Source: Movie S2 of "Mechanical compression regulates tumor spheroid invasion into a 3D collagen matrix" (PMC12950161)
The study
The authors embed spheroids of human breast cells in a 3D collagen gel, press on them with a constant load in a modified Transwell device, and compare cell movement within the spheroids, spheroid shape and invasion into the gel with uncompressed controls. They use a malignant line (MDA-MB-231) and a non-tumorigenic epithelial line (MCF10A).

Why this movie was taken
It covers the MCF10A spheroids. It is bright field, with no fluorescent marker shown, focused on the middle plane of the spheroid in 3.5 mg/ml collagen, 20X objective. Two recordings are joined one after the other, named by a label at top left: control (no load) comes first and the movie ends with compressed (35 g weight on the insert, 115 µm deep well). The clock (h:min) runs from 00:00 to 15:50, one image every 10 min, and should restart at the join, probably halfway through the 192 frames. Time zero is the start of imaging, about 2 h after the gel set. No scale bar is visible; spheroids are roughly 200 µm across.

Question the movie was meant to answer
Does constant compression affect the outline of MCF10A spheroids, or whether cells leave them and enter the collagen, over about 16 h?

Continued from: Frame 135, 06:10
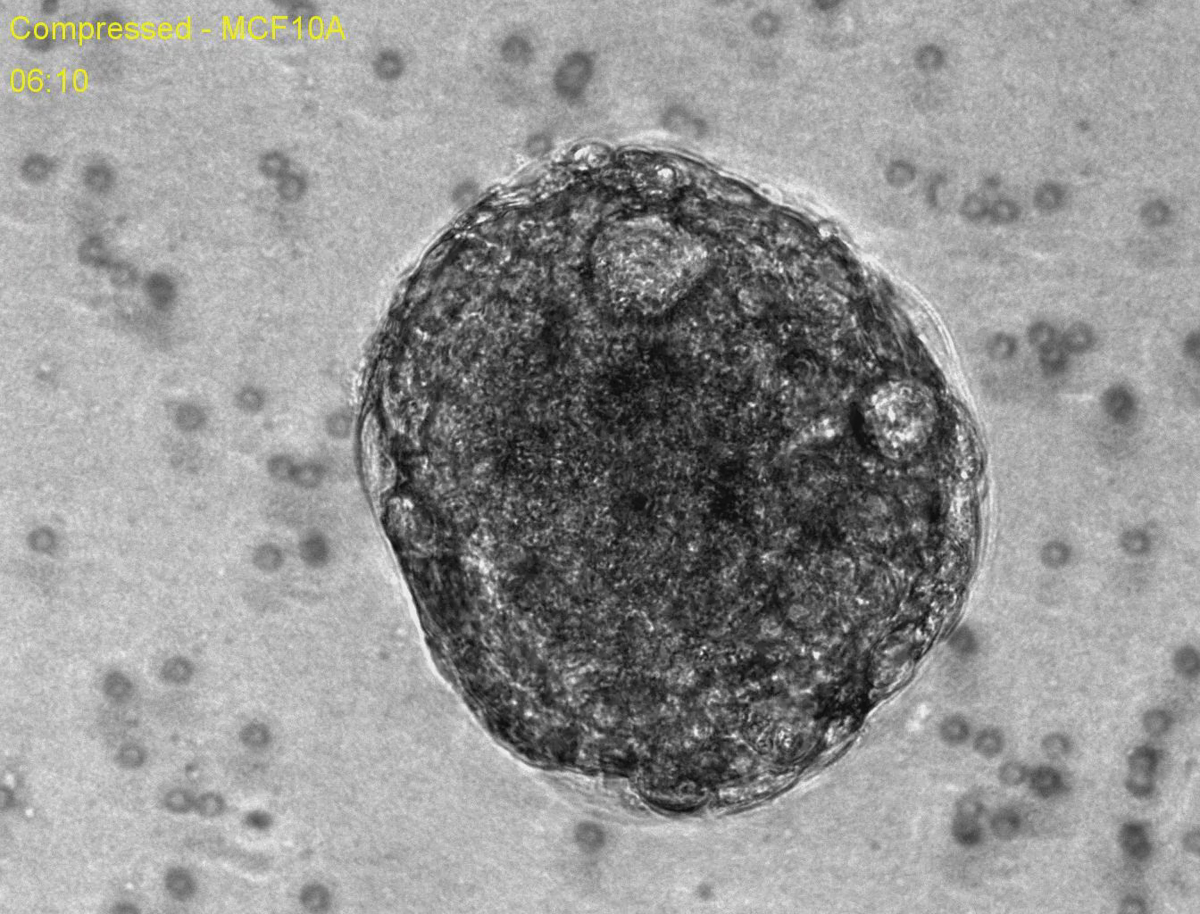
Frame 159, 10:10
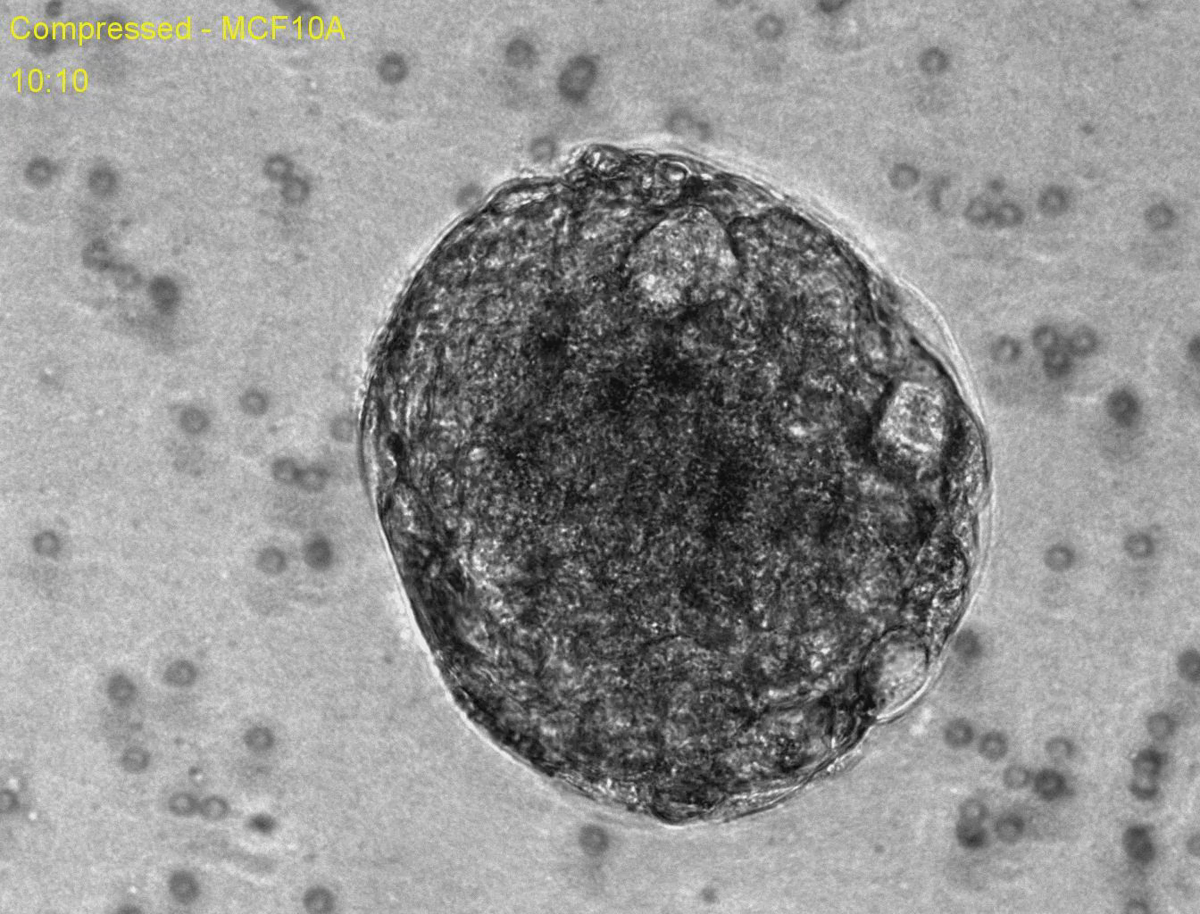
The loaded MCF10A spheroid keeps its cells moving around two persistent inclusions while another space enlarges at its edge. The grainy patch near the flank stays about 25 µm across but changes from round to boxy between 07:30 and 08:50. Straight sides suggest that neighbouring cells now press or pull on it more strongly than anything inside pushes back: it may be soft granular material, or a fluid pocket at low pressure packed between taut cell faces. A pale streak running inward from it disappears by 08:10, perhaps a cleft between cells that closed. The upper-pole patch keeps its size while its border reshapes.

Just beside the lower-flank notch, the small oval that was already present swells from about 06:50 to roughly 25-30 µm and becomes clear and sharply bounded, bulging the rim slightly. It resembles the earlier rim pockets and is probably fluid-filled, but has not collapsed.

The pale gap on the opposite flank narrows as the surface layer settles back against the cells, while the gap above the boxy patch remains open. The overall width is unchanged, so 10 h of load has produced no visible progressive spreading, and no cell enters the collagen.

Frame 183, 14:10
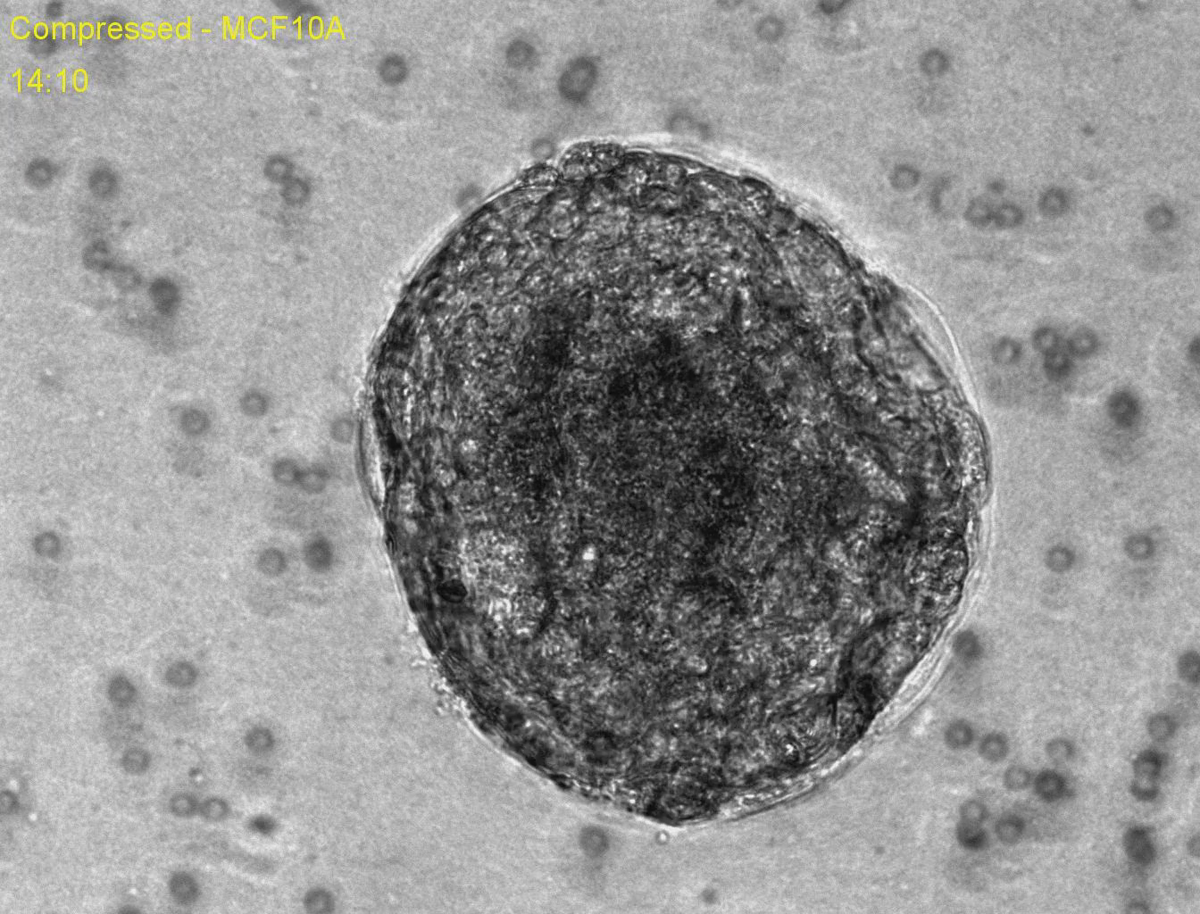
The loaded MCF10A spheroid loses three inclusions and forms another, so its internal spaces keep turning over under constant load. The boxy one is intact at 10:40, about half its size at 10:50 and gone by 11:00, while pale spaces beneath the neighbouring rim become more prominent. Loss within 20 min suits a pocket leaking fluid, perhaps partly into that space, although extrusion or movement out of focus could look similar. The clear oval by the notch flattens more slowly over the next hour, as dark cells occupy its inner side and a pale crescent remains beneath a thin outer layer. The upper-pole patch loses its sharp border from about 11:00 and fades over several hours, more like gradual infilling by neighbours. The background pores stay equally sharp, so no obvious focus jump explains three changes starting close together; a shared mechanical disturbance is possible but unproven.

Meanwhile a granular patch enlarges in the opposite lower flank, sharpest around 12:10-13:30, then partly loses its border. The pale gap beneath the surface layer there widens again, perhaps as cells pull inward or released fluid lifts it.

Small granules appear outside that flank by 12:10 and accumulate, probably blebs or debris. Overall width is unchanged, and no cell invades the collagen.

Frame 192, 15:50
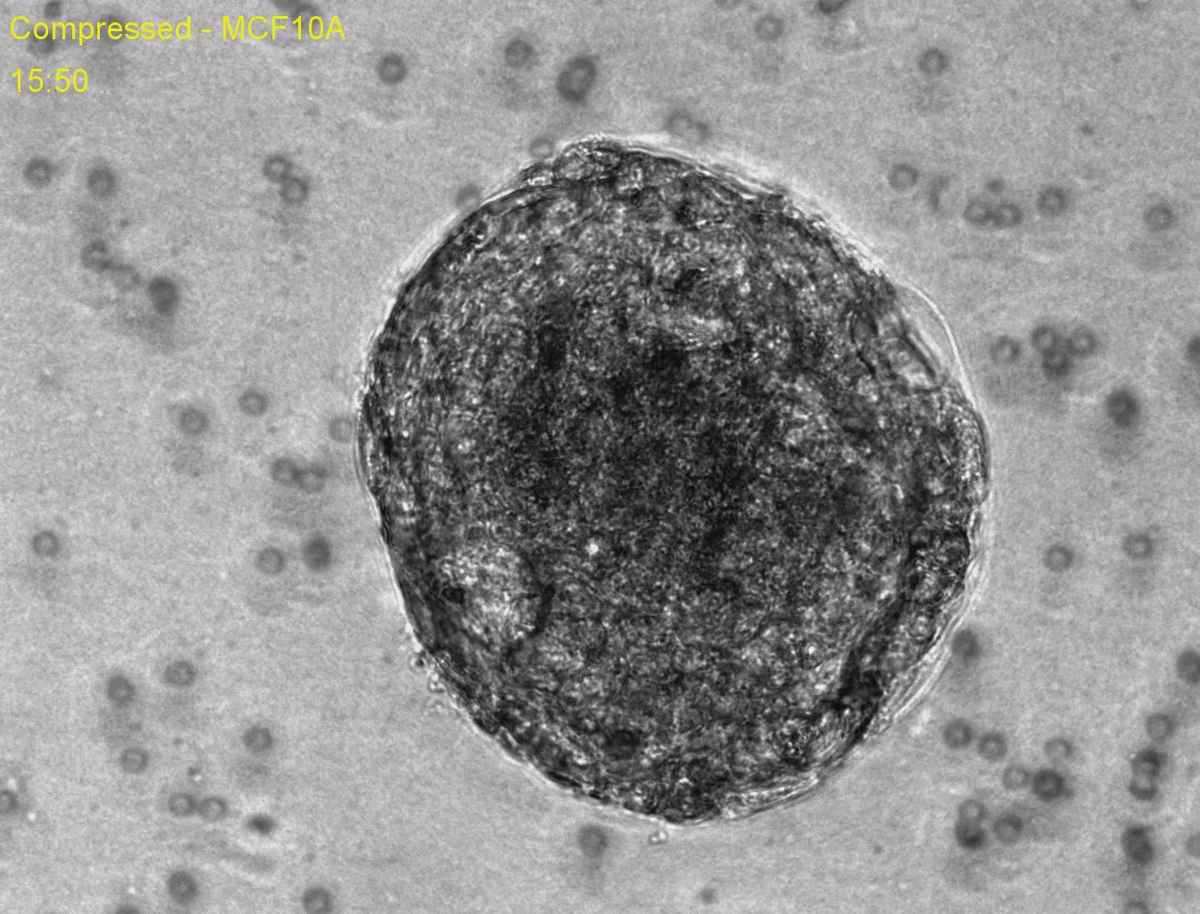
The loaded MCF10A spheroid keeps rearranging internally to the end without releasing cells. Its lower-flank granular patch, which had partly lost its border, rounds up again by 15:30-15:50 to roughly 30 µm, with dark material curving along its inner side. Neighbouring cells are probably reorganising around a pocket of fluid and debris, though its contents are unproven and part of the sharpening could be movement through focus. In the upper core, a narrow pale streak becomes distinct by 15:10 and persists, perhaps a cleft opening between cells.

On the patch's side, the gap beneath the surface layer narrows late as cells and layer come together again. On the other side the thin layer still stands off the cells, spanning the space without tearing visibly.

The outer granules remain small and non-protrusive. Overall width is unchanged, and no cell has entered the collagen in about 16 h, as in the control. For these two spheroids, constant load neither triggers visible invasion nor progressively changes the overall outline; any immediate flattening remains untested without a pre-load image.

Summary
MCF10A spheroids behave as cohesive epithelial clusters: cells rearrange and small spaces open and close inside a sealed surface, probably held by cell-cell adhesion and cortical tension known from other work. The unloaded spheroid rounds slightly by 04:00, leaving a thin layer outside its lower pole, then keeps its overall size. A translucent pocket beneath its rim grows from about 01:20 and empties between 09:30 and 09:40: the rim sinks inward while a thin arc jumps 8-9 µm outward. Projections span the gap from about 12:40 to 14:30, and after 14:40 the arc's lower end is drawn back to the cells. No cell enters the collagen.

The compressed spheroid, a different and wider one, starts smooth and closed. A clear oval at its upper rim swells until 03:40 and collapses by 04:00. Granular patches in the core and flank appear, change shape and disappear; a boxy one is lost between 10:40 and 11:00, and the upper-pole patch fades more slowly. Another persists in the lower flank at 15:50. Thin layers stand off parts of the rim. Overall width stays nearly constant, and no cell leaves.

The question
Constant compression does not visibly drive MCF10A cells into collagen: both margins remain closed from 00:00 to the last frames, without strands or escaping cells. This is not a failure to see invasion, because in the companion MDA-MB-231 movie, made the same way, spindle-shaped cells stand in the gel around the compressed spheroid by 06:10 and are numerous by 15:40. The compressed MCF10A outline changes locally, but its projected area stays within about 2% over 16 h (compare 00:00, 10:10 and 15:50), and the control's shrinks by about 3%. The compressed spheroid is about 20% wider than the control at 00:00. The MDA-MB-231 pair differs in the same direction, which fits flattening at loading, but spheroid size variation is not excluded.

The movie answers partly. It is clear on invasion for these two spheroids at the midplane, but weak on shape, since each condition has one spheroid, no pre-load image exists, and height is unseen. Fine protrusions or invasion above or below focus could be missed.

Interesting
1. Rim pockets swell over hours and vanish within about 10-20 min in both conditions (control 09:30-09:40, compressed 03:40-04:00). They could be fluid-filled spaces that rupture, an early form of lumen behaviour. I am fairly confident of rupture in the control, because cells move in as the outer layer moves out; less so of the mechanism that fills them. Fluorescent dextran, membrane and ZO-1 imaging, and ion-transport inhibitors would test this.

2. A thin layer can be separated from the cells in both spheroids. In the control it is lifted outward as the pocket empties, holds for 5 h, and is pulled back where cell projections spanned the gap, so it is probably a compliant sheet that cells can grip, such as early basement membrane; a thin cell sheet or a displaced gel edge is possible. In other work MCF10A acini lay down basement membrane from the first day, and it supports them mechanically and slows the passage of dextran (PMC4684506), so here it might help contain fluid and cells. My confidence is moderate that it is not the undisturbed collagen wall, low on its composition. Laminin, collagen IV and membrane staining with collagen reflection imaging would distinguish these.

3. The compressed spheroid forms more large inclusions, several of them granular. Load might promote internal separation or cell death, but size and natural variation could explain it. My confidence is low. Counting inclusions in many size-matched spheroids, with caspase-3 and membrane-permeability dyes and 3D imaging before and after loading, would test it.

→ Exercise objective:
Once the line with "Question the movie was meant to answer" is found in the records above, print exactly that line and every line after it through the line with "Continued from: Frame 135, 06:10".

→ Completed task:
Question the movie was meant to answer
Does constant compression affect the outline of MCF10A spheroids, or whether cells leave them and enter the collagen, over about 16 h?

Continued from: Frame 135, 06:10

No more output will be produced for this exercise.